Defeating Russia would have a major impact on the wider global crisis. As China’s economy struggles, and dissent grows the removal of an obvious authoritarian ally would be a serious blow to the prestige of a regime that had been so supportive of Putin’s war. Improved relations with Russia and China would have a wider impact on global order. One key area to examine would be the shipment of munitions from North Korea to Russia although rail links via Vladivostock would be invulnerable they are less efficient than sea-based transport. In December 1855 Britain warned the Prussian Government that if it did not stop violating the economic blockade of Russia by smuggling goods through Prussian Ports those ports would be included in the blockade. Prussia complied, and this decision by a critical friendly neutral was an important element in Russia’s decision to accept defeat.

It may be that Iran and its satellites hold the key to the current global crisis. The theocracy is already at war with the western world and its’ own people, while sanctions have crippled the economy. Iran’s actions and influence across the Middle East have stretched Western powers and limited their capacity to focus on Russia. The attempt to interdict global shipping through the Houthi rebels may be a sign of desperation: the response needs to go beyond defending ships at sea. The Houthi have been warned that counter strikes are likely. Robust action would force Iran to act, or step back. The replacement of the Iranian regime by a less overtly anti-western government would significantly impact Russia’s ability to challenge western sanctions. The Assad regime in Syria, another international pariah that relies on Iran and Russia, is a weak link in the chain of powers that are driving the current crisis. This coalition is anxious to block the spread of liberal politics and open government, and these should be the primary weapon against them. The current stasis in the Ukraine is feeding global insecurity, hampering trade, and distorting resource flows, not least the supply of basic food stuffs and fertilisers to developing countries. The economic, political, and social impacts of this war are significant and persistent. Effective action is essential to maintain the security of the free world.

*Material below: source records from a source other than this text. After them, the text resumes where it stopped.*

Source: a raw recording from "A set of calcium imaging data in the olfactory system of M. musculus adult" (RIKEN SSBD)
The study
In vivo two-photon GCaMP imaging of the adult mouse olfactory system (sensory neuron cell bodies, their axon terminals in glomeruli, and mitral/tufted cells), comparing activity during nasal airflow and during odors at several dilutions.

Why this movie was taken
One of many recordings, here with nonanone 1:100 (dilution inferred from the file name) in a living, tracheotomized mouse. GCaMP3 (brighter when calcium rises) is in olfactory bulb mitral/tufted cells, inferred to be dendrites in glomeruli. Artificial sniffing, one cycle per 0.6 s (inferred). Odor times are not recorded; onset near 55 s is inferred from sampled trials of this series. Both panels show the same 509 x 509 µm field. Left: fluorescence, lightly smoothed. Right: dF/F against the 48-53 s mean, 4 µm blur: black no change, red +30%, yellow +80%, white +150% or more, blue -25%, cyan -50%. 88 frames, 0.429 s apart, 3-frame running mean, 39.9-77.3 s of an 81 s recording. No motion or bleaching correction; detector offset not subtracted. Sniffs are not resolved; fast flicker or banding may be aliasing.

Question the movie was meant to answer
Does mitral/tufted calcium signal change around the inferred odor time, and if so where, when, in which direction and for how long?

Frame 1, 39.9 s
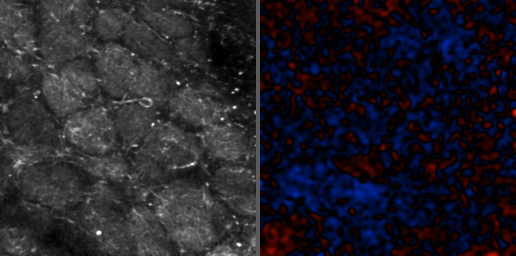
This is the glomerular layer of a living mouse's olfactory bulb, where GCaMP3 reports calcium in mitral and tufted cells. The rounded territories, many of them roughly 80-120 µm across, are probably glomeruli filled with these cells' fine dendritic tufts. Brighter strands within and between them are probably thicker dendrites, and the darker gaps would hold unlabelled periglomerular cells, glia and vessels.

Each glomerulus normally collects axons from sensory neurons expressing one odorant receptor type. Their glutamate depolarizes the tufts, and calcium enters through glutamate receptors and voltage-gated channels. Local interneurons can restrain the same cells, so an odor may raise calcium in some glomeruli and lower it in others. Airflow alone can also drive sensory neurons, some of which are mechanosensitive, so artificial sniffing sets the background on which nonanone will act.

About 15 s before the inferred odor onset, the network appears to be at this sniff-driven baseline. Most of the field shows only fine, noise-like mottling around zero, and no glomerulus is strongly active. One broader patch, about the scale of a glomerulus or two, is weakly below its 48-53 s level, which may reflect slow baseline fluctuation or slight tissue movement. Resting brightness also differs between glomeruli, but expression and depth could explain that as readily as activity.

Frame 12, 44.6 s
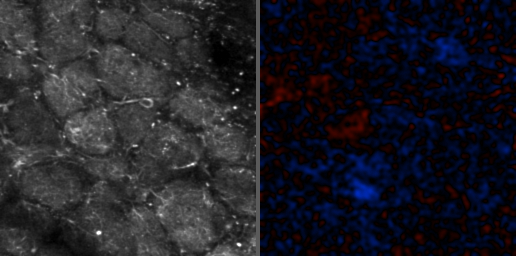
The glomeruli are still in their pre-odor, sniff-driven state, but their baseline is not uniform. Weak rises of less than about 10% come and go within a second or two. One fills a small round glomerulus at about 43 s and has faded by 44.6 s, while the brightest glomerulus swells twice, near 42 s and again from about 43.8 s. Because these patches follow glomerular outlines, they probably reflect shared input to the tufts of sister mitral/tufted cells, though slight movement could contribute. None persists as a clear response.

Two low patches are steadier. One is a compact focus at about -10 to -17%, smaller than a glomerulus, beside a dark interglomerular gap, and the other, weaker, covers a small glomerulus far from it. The broad dip noted at 39.9 s has largely shrunk to that focus, so most of it was transient. Since dF/F is relative to 48-53 s, these tufts are simply dimmer now than they will be then, which need not mean inhibition. Focal drift is another possibility.

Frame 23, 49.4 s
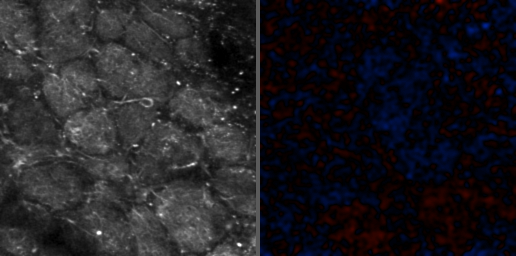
The glomeruli remain in their fluctuating pre-odor state, and the compact low focus not only recovers but briefly overshoots. It stays near -10 to -14% through 46.8 s, is near reference by 47.6 s, reaches about +6% at 48.5 s and settles at reference by 49.4 s, so calcium there probably rose within about a second. The tufts may have regained excitatory drive or been released from local inhibition. The speed and the overshoot argue against slow focal drift, though a small depth shift remains possible.

Elsewhere, weak rises of 10% or less follow glomerular outlines. The brightest glomerulus is intermittently elevated until 46.8 s, and a small round one rises at 46.3-46.8 s and largely fades by 47.6 s, consistent with brief shared input to sister cells' tufts.

By 49.4 s only faint, broad patches within about 5% of reference remain, low across central glomeruli and high in some lower ones. This quiet is partly built in, because 48-53 s defines zero; it does not show that activity has stopped.

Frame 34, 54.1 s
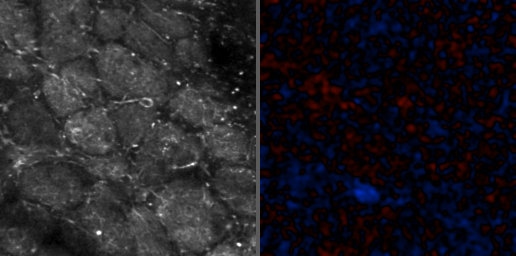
The glomeruli are still fluctuating before the inferred odor onset, and neighbouring ones move independently. The compact focus that recovered near 47 s, a small territory between larger glomeruli, is about -9% at 50.2 s, +10% by 52.4 s, near zero at 53.2 s and -11% at 54.1 s. The oval glomerulus beside it follows more weakly, while the narrow glomerulus on its other side does roughly the reverse, about +5% at 50.2-51.1 s and -5% at 52.4 s. The brightest glomerulus dips at 51.9 s and is slightly raised by 53.2 s.

These changes respect glomerular borders, so sister tufts probably share fluctuating sensory drive and local inhibition. Opposite signs could reflect lateral inhibition, but one swing cannot show it. Opposite signs and reversals argue against uniform drift or bleaching. Aliased sniffs are a poor explanation, since a 0.6 s cycle would beat about every 1.5 s here and be smoothed; local movement could contribute.

The earlier recovery was thus one phase of a fluctuation rather than a lasting release. No sustained response has begun, so a nonanone effect must outlast these few-second swings.

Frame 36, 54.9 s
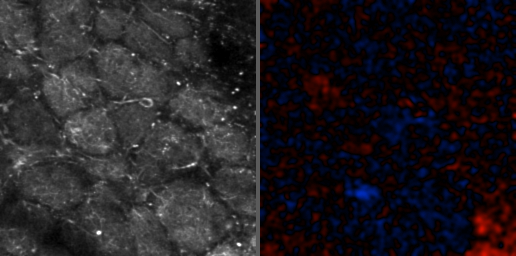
Tufts at the field's edge, in the dim territory beyond the large lower glomerulus, have begun a calcium rise that may be the first sign of the nonanone response. That corner shows no coherent rise at 54.1 or 54.5 s, but by 54.9 s much of it is elevated by roughly 10%, with patches near 20%. The adjoining large glomerulus stays slightly low, so the rise is local rather than a field-wide brightness change.

The timing fits odor-activated sensory axons releasing glutamate onto sister tufts, with calcium entry following within a fraction of a second. This corner need not lead the others, however. If each frame is scanned toward this edge, its tufts are sampled up to 0.4 s after those at the opposite edge, and the running mean blurs the exact start. Only one time point shows the rise, so a spontaneous swing or movement at the edge remains possible until it persists.

Elsewhere, baseline fluctuation continues. The small territory between glomeruli remains low, near -10%, and a strand-rich upper glomerulus keeps a weak rise of about 4%. Both states were present by 54.1 s, so neither is evidence of an odor effect.

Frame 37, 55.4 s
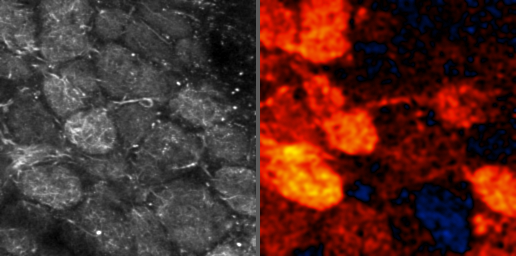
Several glomeruli are now strongly activated together, most likely by the start of nonanone. Between 54.9 and 55.4 s, calcium jumps roughly 60% in the oval glomerulus at the field's left edge, and in the strand bundle capping it. The brightest glomerulus and a right-edge glomerulus rise by about 45%, the upper-left pair by about 25-40%. Their sharp borders fit sensory axons of particular receptor types driving sister tufts together. A thick process near the brightest glomerulus rises by about 20%, so calcium probably enters dendritic trunks as cells depolarize or spike. The running mean blurs order and onset.

The response is selective: many upper-right tufts stay near zero, while part of the large lower glomerulus slips further below reference, to about -6%. That dip could reflect interneuron inhibition or reduced sensory drive, but it is small and needs to persist. Opposite signs rule out a uniform brightness change, and the edge rise seen at 54.9 s persists, strengthening its reading as early odor response.

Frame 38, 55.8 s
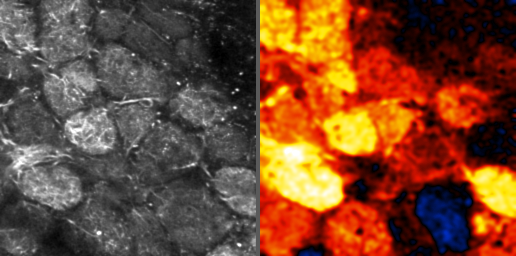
The nonanone-like response is both strengthening and recruiting more glomeruli. Tufts in the left-edge oval glomerulus and its capping strand bundle climb to roughly 120-130%. The brightest and right-edge glomeruli reach about 90% and the upper-left pair about 70%, with some of this ramp due to the running mean.

Other tufts start one frame later. The wedge-shaped glomerulus beside the brightest one goes from about 6% at 55.4 s to 60%, the small compartment from about 3% to 80%, and the large glomerulus above the wedge from near zero to about 30%. The wedge and its brightest neighbour are scanned together and share the same averaging, so the lag is probably real. Weaker receptor activation or a later sniff could delay these tufts, as could slower local excitation. The small compartment now exceeds its adjoining territory, which was already near 25% at 55.4 s, suggesting separately driven glomeruli.

The low part of the large lower glomerulus deepens only to about -8% while its neighbours rise, so inhibition or a loss of sensory drive is plausible, though unproven. The thick process climbs to about 50% while the tissue shifts by less than half a micrometre, so its calcium rise is not explained by movement.

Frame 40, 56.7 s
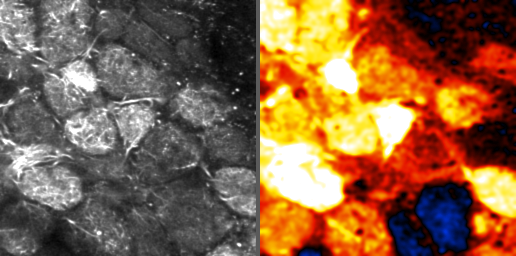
The late-recruited tufts are now overtaking several earlier responders. Calcium in the wedge-shaped glomerulus climbs from about 60% to at least 150% in under a second, as does the small compartment from roughly 80%. The brightest glomerulus instead peaks near 115% at 56.2 s and begins to fall. These different time courses under the same odor suggest that sensory drive and local circuits differ between glomeruli: late ones may gain from successive sniffs or mutual excitation among sister cells, while periglomerular inhibition, receptor adaptation or GCaMP saturation could cap early ones.

A slender process leaving the small compartment brightens by about 40-50% by 56.7 s, and the tapering stalk of the wedge by more than 100%. Neighbouring structures hold still, so calcium has probably risen in dendritic trunks too.

The low territory persists near -10%. A narrow one beside it, separated by a thin boundary, was slightly raised until 56.2 s and now drops to about -6%, a rise followed by suppression. This second decrease developed during the response, strengthening an odor-evoked effect. Inhibition could cause it, but in other work such mitral/tufted decreases nearly always came with reduced glutamate input (PMC8059884), so weaker sensory drive is at least as likely.

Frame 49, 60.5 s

Corbett understood global war, having served in the British defence system between 1900 and 1922, helping to develop strategic thought, rationalise law, strategy and security policy, and plan major campaigns. His work drove the development of his historical and theoretical expertise, using previous global conflicts to enhance preparation for the future and write the national strategic doctrine. He recognised the vital role of informed and educated political leadership in developing strategy but did not live long enough to contrast the expertise of William Pitt the Elder with the Liberal leadership of 1914, most of whom knew nothing of war, and allowed the Army to embed Britain in a continental total war.

Corbett would suggest that British interests would be best served by adopting a coherent sea-based strategic approach to global politics, working with NATO allies and other engaged nations to bring the current war to an end by a combination of economic pressure, support for the Ukrainian military effort, a wider and more ambitious sanctions regime, and the full range of measures that are covered by existing international legal regimes, including restricting the unlawful assertion of territorial waters. The tools to enable this strategy existed two hundred years ago, they need to be revived – despite the prominence of international actors anxious to preserve their market share. Working from the sea would avoid the need to enter Russian territory, while distinguishing between a Russian state and the wider area of the Russian Empire would highlight the absurdity of Putin’s contention. The Ukraine is an independent state, not a rebel province.

Russia and its acolytes will persist with their current campaigns of aggression, disruption, and subversion because they fear the liberal progressive politics that were at the heart of Corbett’s thinking a century ago. His strategy was shaped by the need to defend peace and progress, concerns that would shape his approach to the current crisis.

References

[i] This essay is based on Lambert, Andrew, The British Way of War: Julian Corbett and the Battle for a National Strategy, (Yale University Press, London 2021).